Making Mud Pies: Commodities and Their Values
By Phoenix Cloutier
Marx, in the very first part of his work, lays out what his subject of study is—the commodity.
A commodity is:
- Something useful, that satisfies a need or want, like a car, food, or a jacket
- Something that is made not to be used by the person who made it but rather to be sold
Something’s usefulness is called its use-value. As in our examples above, almost everything you see in your life is a use-value. Even air and water have use-value! However, in order to be a commodity, a thing must satisfy both above conditions. If I make myself a sandwich, the sandwich is not a commodity. If I make a sandwich in order to trade it for your chips, the sandwich has become a commodity. In this way the sandwich is not immediately useful for me; I don’t really want to eat a sandwich. Instead, it is useful insofar as it can get me your chips. So, the sandwich’s use-value, its ability to satisfy hunger, is not related to its other quality: its exchangeability, its exchange-value.
Exchange-value is the ability of one thing to be traded for another. For example, 3 pencils=2 pieces of paper. This seems like a fair trade. How about 3 pencils=1 car? Why does the second seem unfair while the first fair? There is something common to the pencils, the paper, and the car, but it has nothing to do with what they physically are. All are used in different ways: a pencil to write, paper to write on, and a car to drive. The substance that is common to them is their exchange-value. It is purely quantitative, measurable by numbers, and completely separate from their physical qualities and their usefulness. A certain quantity of one thing can be traded for a certain quantity of something else, or at certain quantities our two things embody equal exchange-values.
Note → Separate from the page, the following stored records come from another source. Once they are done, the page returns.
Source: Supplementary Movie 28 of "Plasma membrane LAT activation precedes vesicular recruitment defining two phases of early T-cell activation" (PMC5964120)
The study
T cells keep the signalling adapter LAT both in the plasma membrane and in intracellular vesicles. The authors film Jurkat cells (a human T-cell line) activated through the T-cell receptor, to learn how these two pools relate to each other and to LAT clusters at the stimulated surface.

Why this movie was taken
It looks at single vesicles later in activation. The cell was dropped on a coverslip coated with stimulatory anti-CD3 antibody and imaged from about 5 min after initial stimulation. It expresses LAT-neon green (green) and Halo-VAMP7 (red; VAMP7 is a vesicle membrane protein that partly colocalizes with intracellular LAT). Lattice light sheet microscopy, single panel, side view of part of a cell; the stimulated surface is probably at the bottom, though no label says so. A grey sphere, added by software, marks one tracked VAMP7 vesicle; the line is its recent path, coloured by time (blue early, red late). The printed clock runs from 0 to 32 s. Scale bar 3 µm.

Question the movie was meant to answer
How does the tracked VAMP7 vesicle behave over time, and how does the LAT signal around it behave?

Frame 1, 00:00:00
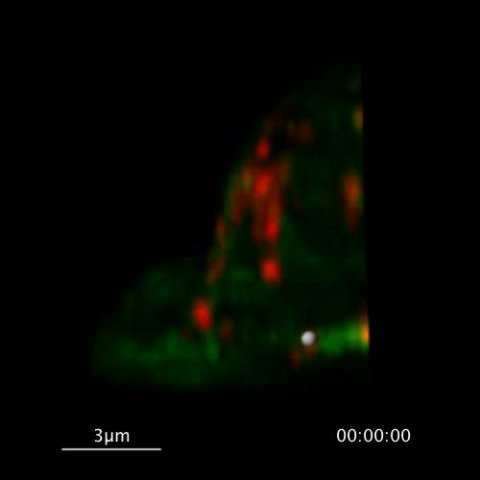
This Jurkat T cell is about five minutes into responding to anti-CD3. From other work, the engaged T-cell receptor activates Lck and then ZAP-70, which phosphorylates LAT; LAT then gathers Grb2, SLP-76 and PLCγ1 into signalling clusters. LAT also resides on vesicles. VAMP7, a v-SNARE that drives membrane fusion, marks part of that pool and has been implicated in bringing LAT vesicles to the synapse (PMC7916135). Vesicles near the contact could therefore be delivering LAT, or carrying membrane retrieved from the surface back inward, and following one vesicle should help show which way it travels and whether LAT goes with it.

The cell has already spread, with a broad, LAT-containing foot flaring out along what is probably the stimulated surface. LAT is most concentrated in a patch at this base, while VAMP7 sits mainly higher up, in discrete vesicles and elongated, perhaps clustered or tubular, compartments along the cell's flank. Most of these show little LAT, so the overlap is partial. The foot's lower margin lies about 1 µm below that of the patch, so the view may be tilted and height above the contact can be read only roughly. The tracked vesicle starts low, at the edge of the LAT-rich patch. It has no path yet, and the marker covers its own signal, so neither its direction nor its LAT content can be judged.

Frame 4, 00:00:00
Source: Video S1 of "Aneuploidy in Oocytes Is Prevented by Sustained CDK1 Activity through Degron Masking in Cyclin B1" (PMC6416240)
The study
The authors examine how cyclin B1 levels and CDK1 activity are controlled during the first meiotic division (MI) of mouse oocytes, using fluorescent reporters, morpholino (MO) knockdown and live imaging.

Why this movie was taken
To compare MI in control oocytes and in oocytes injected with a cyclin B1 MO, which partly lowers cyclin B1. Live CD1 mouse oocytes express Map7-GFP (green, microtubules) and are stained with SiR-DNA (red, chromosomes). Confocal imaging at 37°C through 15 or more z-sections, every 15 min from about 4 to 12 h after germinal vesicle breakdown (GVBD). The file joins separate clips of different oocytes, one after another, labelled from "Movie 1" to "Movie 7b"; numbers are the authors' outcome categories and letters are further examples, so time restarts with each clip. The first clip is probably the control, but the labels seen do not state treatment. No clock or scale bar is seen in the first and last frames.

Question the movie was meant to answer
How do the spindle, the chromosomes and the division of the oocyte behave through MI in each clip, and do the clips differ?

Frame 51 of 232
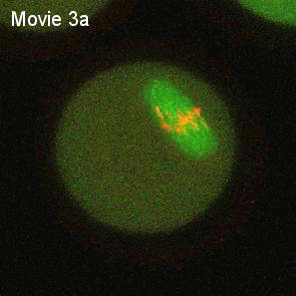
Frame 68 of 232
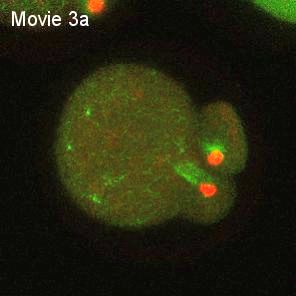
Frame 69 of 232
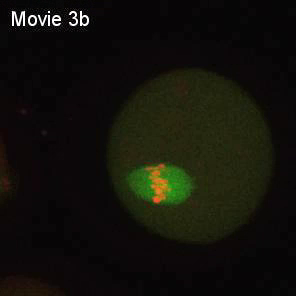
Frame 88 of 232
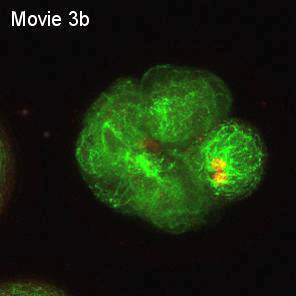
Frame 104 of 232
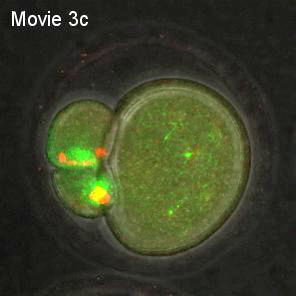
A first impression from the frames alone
Both anaphase sets leave the egg, each apparently inducing its own cortical bulge. Seen: in 3a a U-shaped midzone joins two neighbouring bulges, each holding one set (frame 60). In 3c a spindle flat against the cortex (100) gives two small lobes and an egg with no visible chromatin (104). In 3d a pole-first spindle turns oblique before both sets leave (126-134). Movie 5 starts the same way (179). Established: chromatin near the oocyte cortex can induce actin-rich outgrowth through Ran-GTP. Inference: the cell has no strong rule limiting it to one polar body, so the only safeguard may be keeping one set far from the cortex. Orientation at the moment of anaphase, not at clip start, would then decide whether the egg keeps a genome. Low CDK1 could weaken late spindle anchoring.

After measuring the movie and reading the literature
Side-on egg division can expel both chromosome sets
In three selected mouse egg clips from a cyclin B1-reduction experiment, both chromosome sets were pushed out into neighbouring small lobes and the egg kept no visible chromosomes; a fourth made the same two lobes but took both sets back.

An oocyte normally meets its first meiotic division with one spindle pole toward the cortex, so one chromosome set leaves in the polar body and one stays. First, what is missing: this file has no side-on control, no actin, Ran or myosin reporter and no z-depth, so cause and mechanism are untested.

What is seen is real. In 3 of 9 clips with a scoreable anaphase (3a, 3c, 3d) both sets end in lobes outside the egg. In 3a the two lobes rise together, joined by a U-shaped midzone; in 3c and 3d the second follows the first. A fourth, clip 5, makes two lobes and takes both sets back. A fifth, 3b, is side-on but blebs, and both sets end in one fragment. Four clips keep one set.

The spindle was 68-87 degrees from the radius before anaphase in 3a, 3b, 3c and 5, and 4-35 degrees in the four that kept a set; 3d measured 35, overlapping them. Tilt could hide a steeper angle. Depth separates better: the sets differ by at most 0.060 oocyte diameters in early anaphase in the five, and at least 0.204 in the four. But I chose the frames after seeing the clips, and clip 2 later has equal, deep sets and still keeps one.

Geometry is thus a likely contributor, not a proven cause. The claim that the egg has no rule limiting it to one polar body is not supported. In meiosis II the spindle starts parallel and makes two protrusions, yet rotation leaves one set inside. In meiosis I, untreated non-perpendicular spindles are described as cleaving near-symmetrically or giving one polar body, and chromosomes without a spindle sustained no protrusion in 16 of 16 and 21 of 21 oocytes. A changed cortex after cyclin B1 loss, where blebbing is reported, may be needed.

The source paper already names and plots the outcome (phenotypes 3 and 5) and prints clips 3a and 5 in Fig 6B; I found no angle and no mechanism. Fig 5 images, the S7 page and mmc3 were not viewed, as my calls ran out.

Nearest known is PMC8448345. What remains is narrow: in 3a and 5, two protrusions coexist unrotated for about an hour, a state its model calls unobservable in vivo. Against this, 3c and 3d did become asymmetric and still lost both sets. Controls with spindles turned side-on, imaged in 3D with actin and RhoA reporters, would decide.

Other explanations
1) Furrow mechanics (about 20% as main cause): the nearby midzone furrows one side and squeezes both ends outward. For: one-sided furrow between lobes in 3a and 5; distance-dependent furrowing (PMC3179692, PMC6168559). Against: lobes are small and sit over each set, unlike near-symmetric cleavage reported when no pole protrudes. No reporter here separates it from cortical induction.
2) General cortical instability after cyclin B1 MO (about 15% as main cause; likely contributor). For: heavy blebbing in 3b, extra blebs at 3c f102 and 3d f133, and blebbing reported in the paper. Against: 3a and 5 show no other blebs. Best fit for 3b.
3) Projection artefact (<5% for 3a and 3c, about 10% for 3d). Against: lobes visible in brightfield in 3c and 3d; both sets lie outside the body circle in at least one frame of each.
4) Low CDK1 weakens late anchoring: cannot tell. The paper's pre-anaphase spindle-cortex distance is more variable in MO oocytes (variance p = 0.004), but its mean does not differ (p = 0.309) and no angle is measured. 3a and 3c turned toward tangential and 3d turned obliquely before anaphase; clip 5 was side-on throughout; there is one control clip.

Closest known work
Nearest: PMC8448345 (passages read), MII mouse. Same: parallel spindle, one protrusion per set, inward midzone. Differs: MII; rotation leaves one set inside. Its model calls the symmetric no-rotation solution unstable and not observable in vivo.
PMC6168559 (passages read), MI mouse: angle and protrusion decide asymmetry; protrusion needs a spindle; untreated non-perpendicular spindles cleave near-symmetrically or make one polar body. Differs: no double expulsion in the passages read.
PMC3179692 (passages read): chromosome-induced caps and distance-limited furrowing in MII.
PMC2746308 (passages read): sperm chromatin with its own spindle gives a second, synchronous polar body. Differs: separate spindles.
PMC7162913 (passages read): low nocodazole in MII expels all chromosomes into one polar body. Differs: unsegregated, one lobe.
PMC7341875 and PMC12542822: keyword search only, nothing relevant.
Left as new: the association, in MI, of matched set depth and mostly tangential spindle with loss of both sets. The outcome itself is the source paper's phenotype 3.

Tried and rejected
Orientation alone as the rule: rejected, 3d (35 deg in projection) overlaps 2 and 7b (33-35). 'Each set induces its own bulge' as universal: rejected by 3b (both sets in one fragment); 3c and 3d were sequential. Equal depth as sufficient: rejected by clip 2 f36-42 (equal but deep, one set kept). Lobe-area measurement discarded (contaminated by a crescent). Two-set split discarded where sets fuse or specks enter (3b f86, 7a f213-216, 3d f136-137). My earlier '2.5 h without rotation' for 3a is narrowed to about 1 h, because after the midzone parts at about f63-64 the lobes may simply be closed.

What is common to all three of our commodities? They are all products of labor. A car is the product of factory work and the pencil and paper of the cutting down of forests. We are not referring to the individual types of labor that their production may require then, but to labor in general, undifferentiated labor. The amount of labor embodied in the commodity represents its Value.
Value, with a big V, is the subject of the book. We cannot see Value directly; it only becomes visible through exchange, through exchange-values.
If the more labor is in something, the more Value it has, then couldn’t I spend hundreds of hours making mud pies and have someone buy them at an exorbitant price because they embody so much labor? No. Everything in society has what is called a socially necessary labor time, the average time it takes to make something. Most books, shoes, and clothes take about the same amount of time to make. If I spend many more hours above that average time, it is rendered invalid. The only labor that produces Value is that which is at or below the socially necessary labor time.
Socially necessary labor changes over time, and thus Value changes overtime. Better machines, less waste, and better working organizations can all lower the necessary labor time of a thing.
Control Questions:
- What is a use-value?
- Can we see Value?
- What makes Value?
- Why is a car more valuable than a pencil?